** Opening DATA SECTION block **
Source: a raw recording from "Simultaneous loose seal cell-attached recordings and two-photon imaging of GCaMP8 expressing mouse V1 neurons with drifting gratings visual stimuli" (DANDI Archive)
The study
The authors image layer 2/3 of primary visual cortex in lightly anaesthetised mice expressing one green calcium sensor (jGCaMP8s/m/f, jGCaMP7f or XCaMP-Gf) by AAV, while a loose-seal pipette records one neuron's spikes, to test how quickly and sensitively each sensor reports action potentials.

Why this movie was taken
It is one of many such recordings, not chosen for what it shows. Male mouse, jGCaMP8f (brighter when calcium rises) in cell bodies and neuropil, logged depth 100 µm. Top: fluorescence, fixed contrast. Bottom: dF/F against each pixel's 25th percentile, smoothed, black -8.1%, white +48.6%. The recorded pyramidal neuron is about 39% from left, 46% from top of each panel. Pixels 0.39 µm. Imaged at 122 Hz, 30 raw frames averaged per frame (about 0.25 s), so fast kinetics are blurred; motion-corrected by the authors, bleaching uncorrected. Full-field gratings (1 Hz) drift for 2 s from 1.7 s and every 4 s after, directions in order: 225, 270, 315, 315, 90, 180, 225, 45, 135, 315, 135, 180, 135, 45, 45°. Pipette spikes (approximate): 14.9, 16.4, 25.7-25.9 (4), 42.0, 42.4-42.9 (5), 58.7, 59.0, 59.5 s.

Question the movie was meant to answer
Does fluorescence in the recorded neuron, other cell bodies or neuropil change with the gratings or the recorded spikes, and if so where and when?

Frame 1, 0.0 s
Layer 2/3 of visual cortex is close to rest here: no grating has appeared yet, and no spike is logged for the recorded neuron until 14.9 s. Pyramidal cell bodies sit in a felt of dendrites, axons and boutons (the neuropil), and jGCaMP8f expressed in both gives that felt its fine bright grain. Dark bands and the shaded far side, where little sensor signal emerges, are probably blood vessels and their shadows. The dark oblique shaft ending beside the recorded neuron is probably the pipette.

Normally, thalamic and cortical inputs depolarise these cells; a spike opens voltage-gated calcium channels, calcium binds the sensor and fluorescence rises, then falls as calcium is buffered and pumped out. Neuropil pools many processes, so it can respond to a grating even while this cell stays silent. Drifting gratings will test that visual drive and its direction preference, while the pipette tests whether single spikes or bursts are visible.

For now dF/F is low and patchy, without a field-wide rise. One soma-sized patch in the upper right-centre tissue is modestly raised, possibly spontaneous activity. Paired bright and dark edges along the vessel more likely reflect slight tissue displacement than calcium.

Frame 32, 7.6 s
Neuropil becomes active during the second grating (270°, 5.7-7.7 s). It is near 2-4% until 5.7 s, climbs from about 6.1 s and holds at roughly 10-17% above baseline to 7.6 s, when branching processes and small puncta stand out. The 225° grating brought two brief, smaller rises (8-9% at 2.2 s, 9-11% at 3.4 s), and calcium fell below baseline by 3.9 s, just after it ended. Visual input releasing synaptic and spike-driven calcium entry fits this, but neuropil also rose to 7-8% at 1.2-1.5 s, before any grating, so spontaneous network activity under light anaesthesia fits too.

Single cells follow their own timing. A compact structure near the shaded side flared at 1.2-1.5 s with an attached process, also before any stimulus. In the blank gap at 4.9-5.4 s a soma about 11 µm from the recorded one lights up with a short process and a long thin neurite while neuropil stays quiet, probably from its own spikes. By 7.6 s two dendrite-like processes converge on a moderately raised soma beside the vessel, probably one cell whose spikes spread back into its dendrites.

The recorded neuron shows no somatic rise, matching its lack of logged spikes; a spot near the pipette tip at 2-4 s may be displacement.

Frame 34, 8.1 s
** Closing DATA SECTION block **
** Opening DATA SECTION block **
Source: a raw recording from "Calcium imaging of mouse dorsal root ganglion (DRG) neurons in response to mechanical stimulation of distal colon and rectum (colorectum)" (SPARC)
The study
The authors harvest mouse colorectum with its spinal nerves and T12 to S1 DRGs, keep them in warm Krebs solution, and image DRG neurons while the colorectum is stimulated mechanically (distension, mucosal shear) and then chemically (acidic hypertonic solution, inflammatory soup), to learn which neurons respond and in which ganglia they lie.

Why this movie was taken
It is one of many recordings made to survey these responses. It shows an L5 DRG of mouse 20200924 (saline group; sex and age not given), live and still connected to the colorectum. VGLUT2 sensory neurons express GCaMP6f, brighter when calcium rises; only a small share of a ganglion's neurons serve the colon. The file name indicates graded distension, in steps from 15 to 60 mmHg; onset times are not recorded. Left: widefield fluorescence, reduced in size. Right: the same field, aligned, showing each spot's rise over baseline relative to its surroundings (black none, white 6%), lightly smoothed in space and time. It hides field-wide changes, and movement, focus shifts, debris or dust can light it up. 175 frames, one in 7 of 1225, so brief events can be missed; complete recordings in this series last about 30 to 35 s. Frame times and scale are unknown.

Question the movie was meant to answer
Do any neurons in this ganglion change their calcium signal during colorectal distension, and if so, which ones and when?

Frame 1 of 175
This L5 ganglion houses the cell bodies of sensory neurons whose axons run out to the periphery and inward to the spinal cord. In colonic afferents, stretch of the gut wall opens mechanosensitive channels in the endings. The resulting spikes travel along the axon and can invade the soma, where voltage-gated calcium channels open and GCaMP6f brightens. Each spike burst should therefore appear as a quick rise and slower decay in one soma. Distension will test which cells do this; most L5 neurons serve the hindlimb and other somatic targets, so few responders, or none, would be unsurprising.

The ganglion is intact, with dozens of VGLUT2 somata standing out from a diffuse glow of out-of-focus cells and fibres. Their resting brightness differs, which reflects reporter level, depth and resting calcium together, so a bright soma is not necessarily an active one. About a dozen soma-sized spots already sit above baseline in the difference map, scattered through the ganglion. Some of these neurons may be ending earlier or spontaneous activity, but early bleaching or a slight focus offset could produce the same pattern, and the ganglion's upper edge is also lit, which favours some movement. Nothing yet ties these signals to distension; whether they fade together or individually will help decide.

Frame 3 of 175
** Closing DATA SECTION block **
### PROBLEM TO SOLVE
Please tally the lines of the data in which the string "Source" appears and write only the total.

### OUTPUT FOR THIS EXERCISE
2